We do not award points to wines. Instead, we taste them again and again, gradually zooming in on the best ones. Occasionally, we also identify the worst wines – the wines that come in last in fight after flight.
We first tasted all of the wines to get initial impressions. We then divided them by Appellation of Origin: California, Amador, Lodi, and Sonoma. We tasted the wines in each Appellation of Origin in several flights so that we compared each wine with every other wine in the same Appellation of Origin.

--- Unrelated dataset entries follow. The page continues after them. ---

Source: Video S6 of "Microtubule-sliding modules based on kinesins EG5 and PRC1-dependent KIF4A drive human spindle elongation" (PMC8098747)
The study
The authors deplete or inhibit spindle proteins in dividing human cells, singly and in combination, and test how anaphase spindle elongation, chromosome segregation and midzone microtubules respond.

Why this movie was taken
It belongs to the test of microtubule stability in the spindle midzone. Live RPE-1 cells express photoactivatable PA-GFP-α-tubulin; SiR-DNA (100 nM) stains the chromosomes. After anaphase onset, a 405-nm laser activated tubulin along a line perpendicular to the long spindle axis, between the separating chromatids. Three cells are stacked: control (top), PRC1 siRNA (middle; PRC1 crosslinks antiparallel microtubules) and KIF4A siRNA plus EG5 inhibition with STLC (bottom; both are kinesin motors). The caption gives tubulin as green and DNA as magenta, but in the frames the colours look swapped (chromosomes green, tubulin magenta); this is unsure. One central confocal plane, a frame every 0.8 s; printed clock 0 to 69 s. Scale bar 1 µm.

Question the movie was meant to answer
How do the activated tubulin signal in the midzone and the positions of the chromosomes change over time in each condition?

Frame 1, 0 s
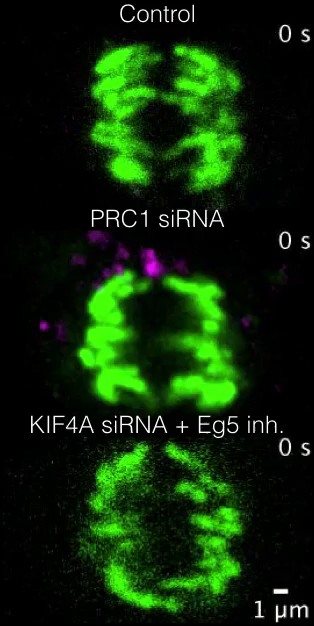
These are three RPE-1 cells in early anaphase. Cohesin has been cleaved, and kinetochore fibres are drawing the sister chromatids toward opposite poles. Between them lies the midzone, where bridging microtubules from the two half-spindles overlap antiparallel. PRC1 crosslinks these overlaps. In human cells, KIF4A, which PRC1 recruits, and EG5 are thought to slide the microtubules apart, elongating the spindle and helping to push the chromosome sets apart. KIF4A also restrains plus-end growth in the overlaps (PMC8500333). The experiment marks a stripe of midzone tubulin: how long it stays bright reports microtubule turnover, and whether it splits or spreads poleward reports sliding.

In each cell, the paired masses are chromosomes by their shape, so the displayed colours do appear swapped relative to the caption. The centres of the two sets are already roughly 6–7 µm apart. Their arms trail inward behind the leading centromeric regions, as expected when kinetochores are pulled first, and a few in the control nearly meet across the midzone. All three cells, including the two perturbed ones, have therefore begun segregating.

No tubulin stripe is visible between the chromatids, consistent with PA-GFP still being dark before activation; microtubules there are simply unseen. The tubulin-channel spots outside the chromosomes in the PRC1-depleted cell are probably autofluorescent vesicles or aggregates, not spindle.

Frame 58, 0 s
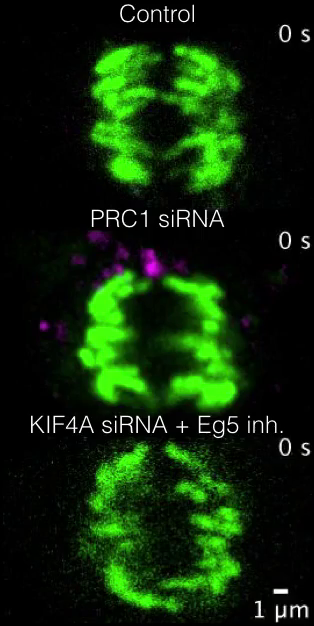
No biological time has passed: the clock still reads 0 s and all three cells are identical down to the fine speckle, so this is one held time point. The unchanged gap between sister chromatid sets therefore says nothing about a stalled anaphase in any condition, nor do the stationary tubulin-channel spots beside the PRC1-depleted spindle show that those structures are immobile.

The midzone still carries no activated tubulin stripe in any of the cells. This remains the pre-activation baseline, against which tubulin turnover, poleward spread of the mark and chromosome separation can be measured once the clock runs.

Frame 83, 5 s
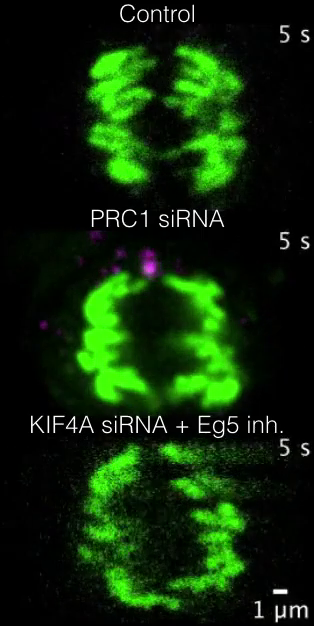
The chromosome sets keep moving poleward over these 5 s, parting by roughly 0.3–0.4 µm in each cell and most cleanly in the control. Their trailing arms respond too: one control pair that nearly met across the midzone now has a clear gap, while the thin chromatin link lower down is drawn fainter. Kinetochore pulling, with or without sliding of bridging microtubules, would unravel the arms this way; chromosome positions alone cannot separate the two forces.

The PRC1-depleted cell and the KIF4A-depleted, EG5-inhibited cell therefore do not visibly lag the control, although some chromosomes in the latter change focus. Five seconds is too short to rank their speeds.

No activated tubulin stripe is visible yet. The horizontal smear beside the double-perturbed cell's upper chromosomes is not chromatin; it is probably stray light from the activation laser as it begins its line at that side of the spindle. The main spot beside the PRC1-depleted spindle gains DNA-channel signal in the same frame, which fits the same light. The smaller spots there dim, as bleaching autofluorescent material would, though leaving the focal plane is also possible.

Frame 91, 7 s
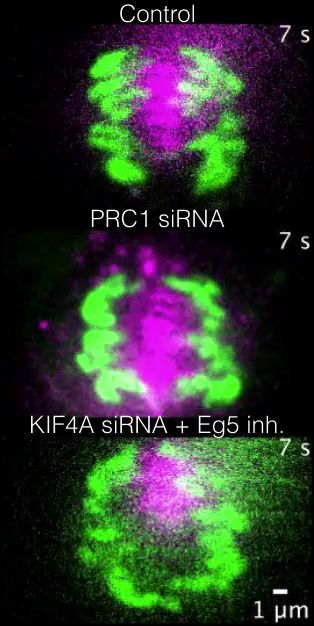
The 405-nm laser is now switching on PA-GFP-α-tubulin between the separating chromatids, so the tubulin in the midzone becomes visible for the first time. In all three cells the mark appears at one side of the spindle and advances several micrometres per second across its width. That is far faster than microtubule growth, so it follows the laser's path. It spans the spindle in the PRC1-depleted cell and most of it in the control, but only the first part in the KIF4A-depleted, EG5-inhibited cell; these differences reflect the laser's progress, not stability.

The bright stripe probably combines microtubules with free dimers, while the haze spreading beyond it, even over the chromatids, is probably activated dimers diffusing away. The chromosome sets barely move, so sliding cannot yet be judged. The control's thin chromatin link is no longer discernible, possibly through resolution or loss of focus.

The spots beside the PRC1-depleted spindle brighten again, so bleaching alone does not explain their earlier dimming; some may contain PA-GFP-tubulin.

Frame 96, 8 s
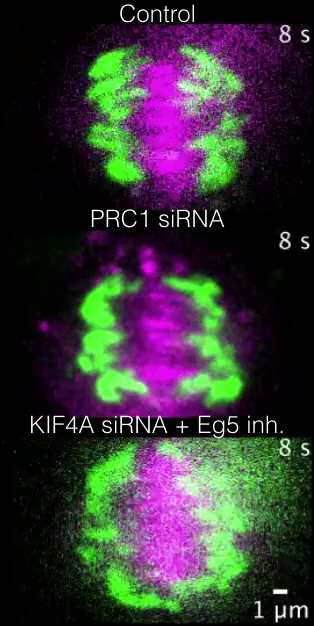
The activated tubulin in the PRC1-depleted midzone is already sorting into fast and slow pools. Within about a second the broad mark dims sharply, leaving thin bundles running pole to pole between the chromatids. This is faster than spindle microtubules usually turn over, but free dimers can diffuse a few micrometres in that time. The loss is therefore probably mostly dimers escaping, while the remaining bundles are tubulin held in polymer. Some bundling evidently survives PRC1 siRNA, whether through residual PRC1 or other crosslinkers. A larger soluble pool or short-lived microtubules could add to the drop.

The control and the KIF4A-depleted, EG5-inhibited cell are at an earlier stage: their mark has only now reached the far side of the spindle. Control bundles show as bands along the spindle axis; the double-perturbed midzone is still diffuse. Their greater brightness does not yet mean greater stability.

The chromosome sets do not measurably separate, and no mark has split, so sliding remains untested.

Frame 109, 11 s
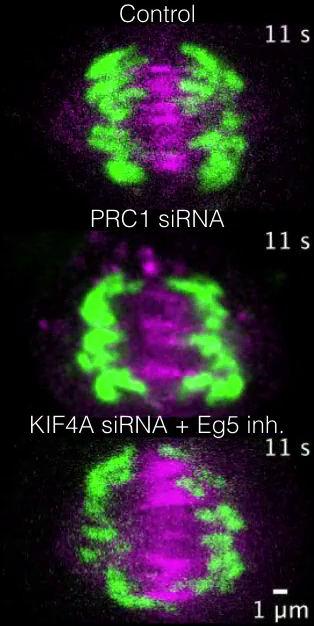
The control and the KIF4A-depleted, EG5-inhibited midzones now go through the sorting seen first after PRC1 depletion: the diffuse mark fades, leaving activated tubulin in bundles along the spindle axis. The control clears mostly by 9 s and the double-perturbed cell by about 10 s, probably as free dimers diffuse away and polymer retains the rest. Some of the earlier haze also appeared in the DNA channel of the double-perturbed cell and has now vanished, so activation or detector background, not only dimers, contributed to it.

The PRC1-depleted midzone fades further but more slowly, with a few faint bundles left, consistent with less or shorter-lived polymer. The double-perturbed cell keeps bright bundles flanking a dimmer centre; its sharp boundary may partly reflect uneven activation. Unequal labelling still prevents ranking stability.

No mark splits, and the chromosome sets barely separate, with at most a few tenths of a micrometre in the control. Sliding remains unresolved.

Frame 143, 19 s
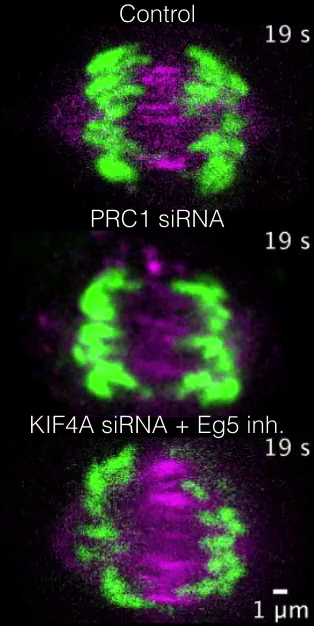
The PRC1-depleted midzone is now losing the tubulin that the bundles had retained after the free dimers dispersed. From 11 to about 20 s it drops to a little over half its brightness, against about two thirds in the control. Its central bundle thins into faint strands by 19 s, while the bundle near the trailing arms dims but remains distinct. The bright spot beside this spindle persists, so bleaching or a general loss of focus is an unlikely full explanation. Microtubules lacking PRC1 crosslinks probably depolymerise sooner and release their marked subunits, though individual bundles could also leave the confocal plane.

The control midzone dims too, but keeps narrow, distinct bundles, as expected if stable overlaps outlast more dynamic microtubules. The KIF4A-depleted, EG5-inhibited midzone keeps about 70% of its brightness, much like the control, so losing both motors does not visibly reproduce the PRC1 effect. Its brightest bundles start near the display ceiling, which hides some of their loss.

No mark splits. Control chromosomes separate by about 0.4 µm; the PRC1-depleted sets part by about half that while drifting together, and focus changes make the double-perturbed shift uncertain.

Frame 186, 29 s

In the California division, the wines ranged in price from $4.99 to $12.98. We were somewhat surprised by the results. Not because the best wine cost $7.49, but because the same wine came in best in flight after flight after flight. That wine is OZV (Old Zin Vines) 2009 “Old Vine” Zinfandel. It is not a powerful wine (and we love powerful wines), but as a medium-full-bodied wine with a nice aftertaste, it is just plain tasty.
The next three wines were so closely ranked that they all came in second. Those wines are Ravenswood 2010 “Vintners Blend” “Old Vine” California $12.98, The Mixer 2011 “Old Vine” California $4.99, and Twisted 2011 “Old Vine” California $5.99.
Amador Zins are notoriously strong – not wines for those who find Merlot bordering on the too-intense. They are also our favorite Zins. (We fell in love with them decades ago when, on a lark, we visited an Amador winery in the off season. The tasting room manager, once he realized that we knew our stuff when it comes to wine, poured many wines for us that were not on the tasting list. And then he took us around for some barrel tastings. He ended up needing a hand truck to get all of the wines we bought out to our car.)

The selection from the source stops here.